31.3.2 High Benefit: Small Reductions Following Compute

loss = F.cross_entropy(logits, labels)

Cross-entropy computes softmax then log then reduction. Fusing prevents materializing the softmax probabilities.

31.3.3 Moderate Benefit: LayerNorm and Softmax

x = F.layer_norm(x, normalized_shape)

LayerNorm computes mean, variance, normalization, and affine transform. Fusing keeps statistics in registers.

31.3.4 Low Benefit: Large Matrix Multiplies

y = x @ W

Matrix multiply already has high arithmetic intensity. It’s compute-bound, not memory-bound. Fusion helps the operations around matmul, not matmul itself.

31.4 The Fusion Hierarchy

Fusion can happen at different levels:

31.4.1 Level 1: Manual Fused Kernels

Hand-written CUDA kernels combining specific operations:

__global__ void fused_linear_relu(float* output, float* input,
                                   float* weight, float* bias, int n) {
    int idx = blockIdx.x * blockDim.x + threadIdx.x;
    if (idx < n) {
        float val = 0;
        for (int j = 0; j < d; j++) {
            val += input[j] * weight[idx * d + j];
        }
        val += bias[idx];
        output[idx] = val > 0 ? val : 0;  // ReLU fused in
    }
}

Pros: Maximum control, maximum performance.
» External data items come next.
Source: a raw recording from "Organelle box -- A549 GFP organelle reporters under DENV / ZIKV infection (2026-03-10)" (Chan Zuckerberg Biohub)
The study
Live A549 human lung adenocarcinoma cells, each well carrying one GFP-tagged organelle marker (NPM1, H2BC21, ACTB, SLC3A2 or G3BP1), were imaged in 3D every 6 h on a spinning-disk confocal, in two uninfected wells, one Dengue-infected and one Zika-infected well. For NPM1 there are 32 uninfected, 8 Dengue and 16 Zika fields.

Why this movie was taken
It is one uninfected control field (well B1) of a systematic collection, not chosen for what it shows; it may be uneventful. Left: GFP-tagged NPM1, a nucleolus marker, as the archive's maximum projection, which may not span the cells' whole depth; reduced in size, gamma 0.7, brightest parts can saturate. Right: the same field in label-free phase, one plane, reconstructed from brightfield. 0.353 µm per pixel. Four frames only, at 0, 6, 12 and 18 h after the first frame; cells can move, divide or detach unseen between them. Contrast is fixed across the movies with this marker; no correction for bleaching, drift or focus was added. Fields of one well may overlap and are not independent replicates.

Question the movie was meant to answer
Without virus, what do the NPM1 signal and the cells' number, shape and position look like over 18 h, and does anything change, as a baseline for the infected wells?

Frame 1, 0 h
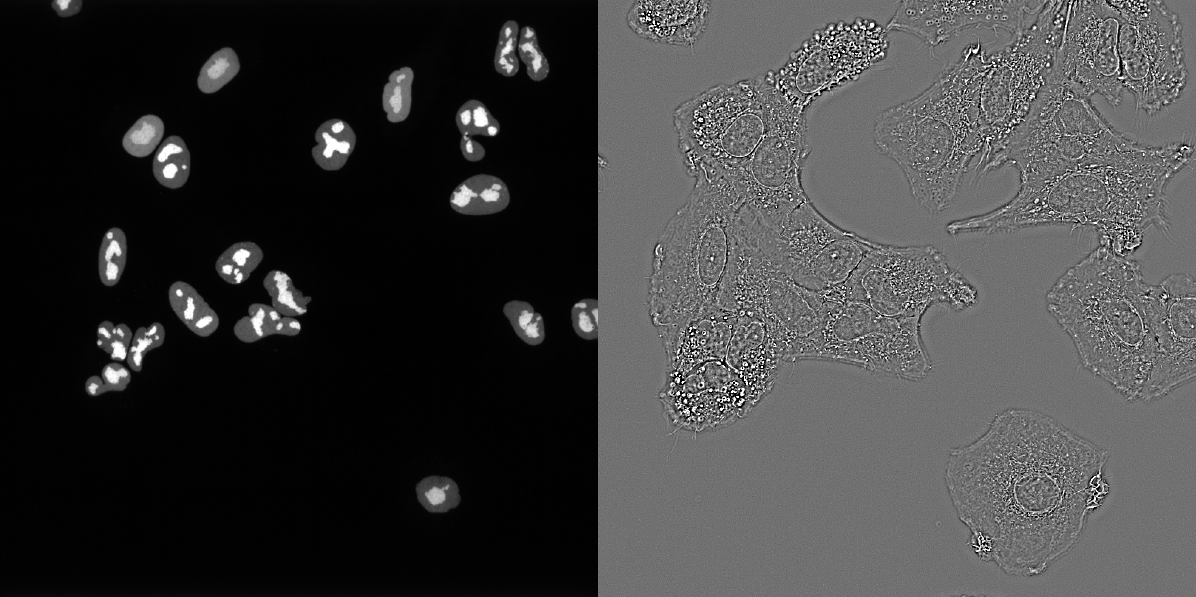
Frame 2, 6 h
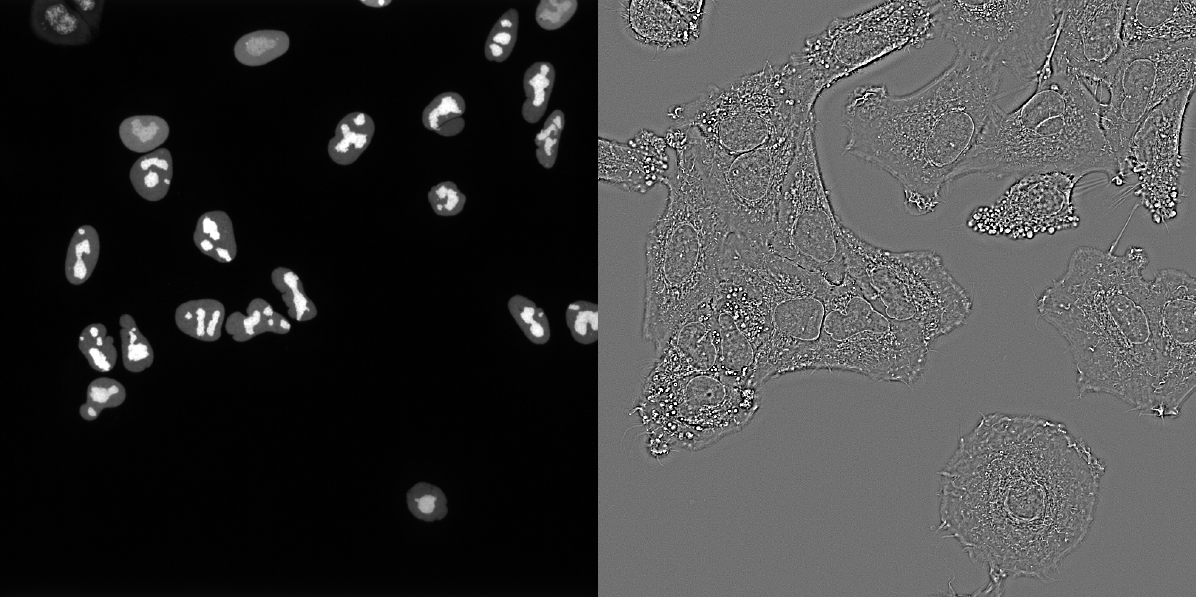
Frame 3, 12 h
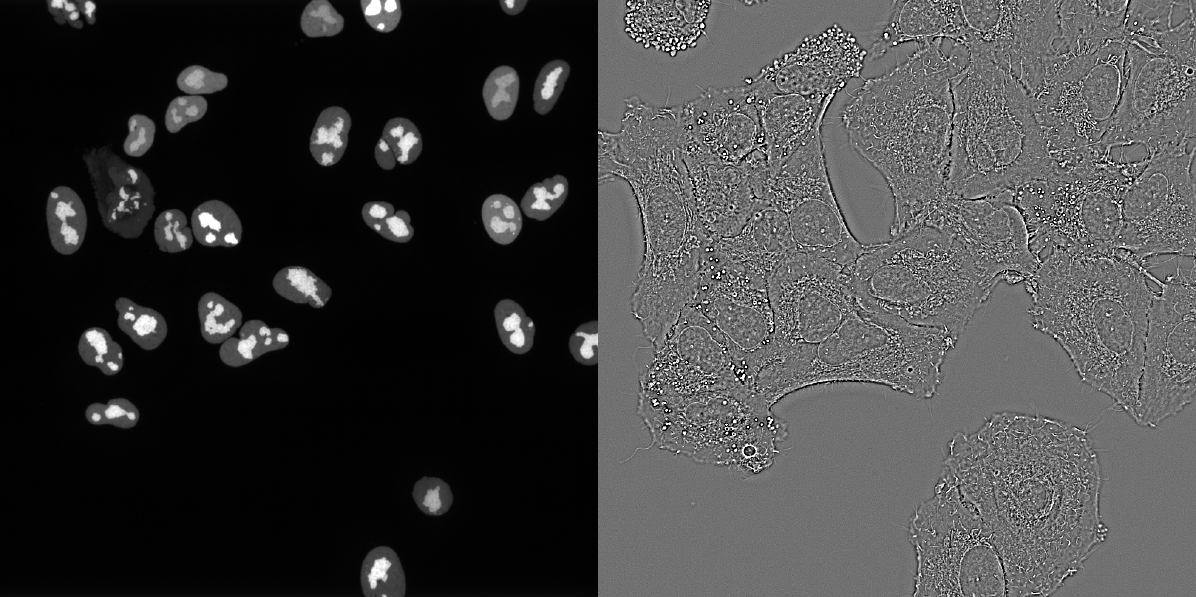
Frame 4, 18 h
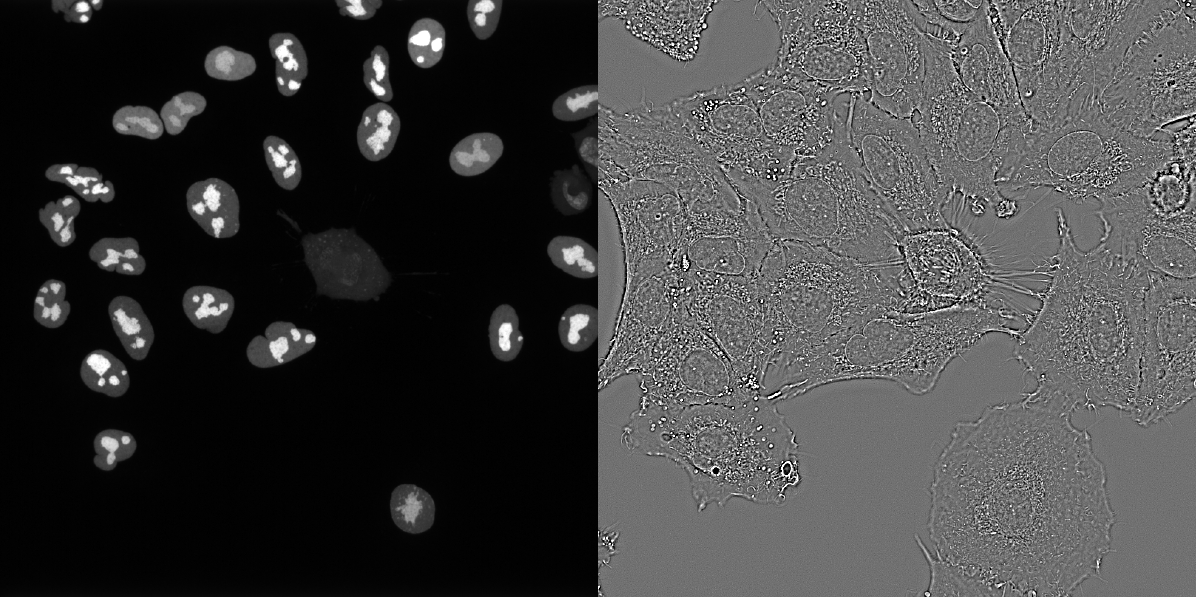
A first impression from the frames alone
NPM1 fills a still-spread cell while coarse nucleolar fragments remain. Seen: at 12 h one cell has faint NPM1 throughout its cytoplasm, and several angular, bright nucleolar pieces persist with no clear nuclear outline. The cell is still elongated with a ragged trailing edge, not rounded. Its best-placed predecessor is the nucleus with large nucleoli that touched a weak nucleus at 0 and 6 h and has no other obvious match at 12 h. Known: rounding, nucleolar disassembly and envelope opening normally come close together at mitotic entry. Inference: this is either a brief prometaphase stage in which nuclear and cytoplasmic pools mix before the granular component has dissolved, or an interphase envelope rupture. The two differ in meaning: rupture in an uninfected cell would imitate a virus-like NPM1 leak.

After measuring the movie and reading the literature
Nucleolar pieces remain in an NPM1-filled cell
In 1 of 19 cells or cell groups with the nucleolar protein NPM1 outside the nucleus, large nucleolar pieces remained in a still-flat uninfected lung cancer cell, most likely caught just as its nucleus opened for division, although a burst nucleus cannot be ruled out.

What would decide this case is missing. There is no DNA, lamin or NLS signal, no z-stack, and no frame within 6 h. The one fate test I could run leaned against a clean division. I therefore confirm the picture and leave its cause open.

Seen: NPM1 belongs inside a closed nucleus. In one uninfected cell at 12 h it fills about 530 µm² of a flat, tailed cell, while seven coarse pieces remain, unsaturated and holding 32% of the projected signal. Cytoplasm is 0.061, remaining lobes 0.081, intact neighbouring nucleoplasm 0.153. Mixing is nearly complete.

Counted: in 24 frames of six movies, 90 regions were flagged, and by eye 19 are cells or cell groups with cytoplasmic NPM1. Only this one has coarse angular pieces (1 of 19). The others are mainly rounded or dividing cells and cells with fine granular nuclei. This fits a stage of minutes, or a rare accident.

Inferred: I favour mitotic entry around envelope breakdown, about 55%. The diffuse level matches most rounded and anaphase cells (32-39 against 34-37) and exceeds cells with re-formed nuclei (17-28), but full mixing by rupture could look the same. The nucleolar pieces are smaller than in neighbours. The nearest paper opened, PMC8823707, finds in DT40 cells that nuclear proteins leak before the lamina is gone and that nucleolar proteins loosen from chromatin before the nucleolus visibly changes.

Against this reading: no condensed chromosomes are visible; the dark gaps may be organelles; the cell is spread; the lobes stay 1.3 times brighter than the cytoplasm; the lower lobes have a phase rim better than all 40 shifted controls, although the whole contour ranks only 4/40 and one control nucleus failed. The two lobed nuclei proposed as products have projected totals of 532 and 362, ratio 1.47, against 0.89-1.07 in four apparent sister pairs. The predecessor is also contested. A wide rupture of a lobed nucleus therefore keeps about 32%.

Could the data handling have made it? The archive's maximum projection can stack structures from different depths and may miss part of the cell, so piece shapes, lobe brightness and totals are unreliable. It can hardly create NPM1 across a whole cell whose edge follows its phase outline. The 6 h excerpting, not the pixels, is what hides the cause.

As new there remains one snapshot of a known kind of event. For the infected wells it is a caution: one cell with NPM1 outside the nucleus need not be a viral effect.

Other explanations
Large rupture of a lobed interphase or early-G1 nucleus, about 32%. For: spread shape, brighter lobes, partial rim, possible single multi-lobed successor at (82,181). Against: near-complete mixing, broken nucleoli, no second example among 19. Abnormal mitotic exit or slippage, about 8%: other cells with re-forming nuclei show fine granules; the measured examples hold 0-9% of signal above grey 130 against 32%, though one with a compact nucleus and blebbing cytoplasm in other3 frame 1 has 112 px above 130 in 4 parts. Dying cell, about 3%: ordinary phase texture and retained pool speak against it. Overlap or display artefact, about 2%: the outline follows the phase cell edge, but a maximum projection can superpose structures at different depths.

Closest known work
Nearest opened: PMC8823707 (passages). Synchronised chicken DT40 cells lose nuclear barrier function early in prophase, with 3xGFP-NLS leakage while lamina is largely continuous; NPM1-class proteins leave chromatin before nucleolar morphology changes. Same: mixing can precede visible nucleolar loss. Differs: species, synchronisation, and I found no NPM1-GFP image of this state in the passages. Left as new: one A549 snapshot of coarse NPM1 pieces in an NPM1-filled, unrounded cell. Also opened at passages: PMC9151767, nucleolus disassembles along with envelope breakdown; PMC4032110, B23 and others go to the chromosome periphery; PMC7397901, early and late recruitment to mitotic chromosomes, fixed cells; PMC10933478, U2OS ruptures seen as GFP-Nuc loss and recovery, no nucleolar readout in passages; PMC13761373 (abstract passage only), blebs form within 12 h of mitotic exit and rupture. Not opened: PMC5778756 (abstract), human flat mitotic cells. From memory, a lead only: Leung et al. 2004 on live nucleolar breakdown; not returned.

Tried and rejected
Lineage by position and nucleolar pattern: (65,219) and (215,224) trace back well, the target does not. Fate by projected total: leans against equal division, not accepted as proof because maximum projection does not conserve signal and cells enter at the left edge; measured mitotic or post-mitotic cells project 149-253 against 385 for the target. Phase rim as proof of rupture: mixed results, several contours tried, a control failed. Dark gaps as chromosomes: left strip overlies granular phase, and the upper gap overlies dark granules, so either may be organelles. First census filter could miss cells merged with bright nuclei; replaced by a check, which recovers the target and the known anaphase cells. Saturation and panel misalignment: none and about 1 px.

Cons: Combinatorial explosion of kernel variants. Can’t fuse arbitrary combinations.

31.4.2 Level 2: Pattern-Based Fusion

Frameworks recognize common patterns and use pre-fused kernels:

# PyTorch recognizes this pattern
x = F.linear(x, weight, bias)
x = F.relu(x)
# May be fused automatically

Pros: Transparent to user, no code changes. Cons: Limited to recognized patterns.

31.4.3 Level 3: JIT Compilation (torch.compile)

Compilers analyze the computation graph and fuse automatically:

@torch.compile
def layer(x):
    x = F.linear(x, weight, bias)
    x = F.relu(x)
    x = F.dropout(x, p=0.1)
    return x

The compiler traces execution, builds a graph, and generates fused kernels.

Pros: Works with arbitrary code, finds fusion opportunities automatically. Cons: Compilation overhead, potential for unexpected behavior.

31.5 torch.compile Deep Dive

PyTorch 2.0 introduced torch.compile, a JIT compiler that automatically applies fusion and other optimizations.

31.5.1 How It Works

@torch.compile
def my_function(x, y):
    z = x + y
    return torch.relu(z)
  1. Tracing: TorchDynamo captures the Python bytecode and extracts a computation graph
  2. Graph capture: Operations are recorded into an FX graph
  3. Optimization: TorchInductor applies fusion and generates Triton kernels
  4. Code generation: Optimized kernels are compiled and cached

31.5.2 Fusion in Action

import torch

def unfused(x):
    x = x + 1
    x = x * 2
    x = torch.relu(x)
    return x

fused = torch.compile(unfused)

x = torch.randn(10000, device='cuda')

# First call: compilation happens
y = fused(x)

# Subsequent calls: use cached fused kernel
y = fused(x)  # Fast

31.5.3 What Gets Fused?

torch.compile typically fuses:

  • Chains of element-wise operations
  • Normalization layers (LayerNorm, BatchNorm, RMSNorm)
  • Softmax and cross-entropy
  • Pointwise operations following matmul (bias + activation)

31.5.4 What Doesn’t Fuse?

  • Large matrix multiplies (already efficient, use cuBLAS/cuDNN)
  • Operations with data-dependent control flow
  • Custom CUDA extensions (unless wrapped appropriately)

31.6 The Limits of Fusion

Fusion isn’t always beneficial.

31.6.1 Memory Limits

Fused kernels need registers and shared memory for intermediates. Very long fusion chains may spill to local memory, negating benefits.

31.6.2 Register Pressure

Each additional operation in a fused kernel requires registers. At some point, the GPU runs out:

# This might not fuse well due to register pressure
def many_ops(x):
    for i in range(20):
        x = x * 2 + 1
        x = torch.sin(x) + torch.cos(x)
    return x

31.6.3 Compilation Overhead

torch.compile has upfront cost:

  • First call: 100ms to several seconds
  • Cached calls: near-zero overhead

For short-running programs or highly dynamic code, compilation may not pay off.

31.6.4 Dynamic Shapes

Varying tensor shapes can trigger recompilation:

@torch.compile
def process(x):
    return x.sum(dim=-1)

# Each new shape may trigger recompilation
process(torch.randn(100, 50, device='cuda'))
process(torch.randn(200, 100, device='cuda'))  # Recompile?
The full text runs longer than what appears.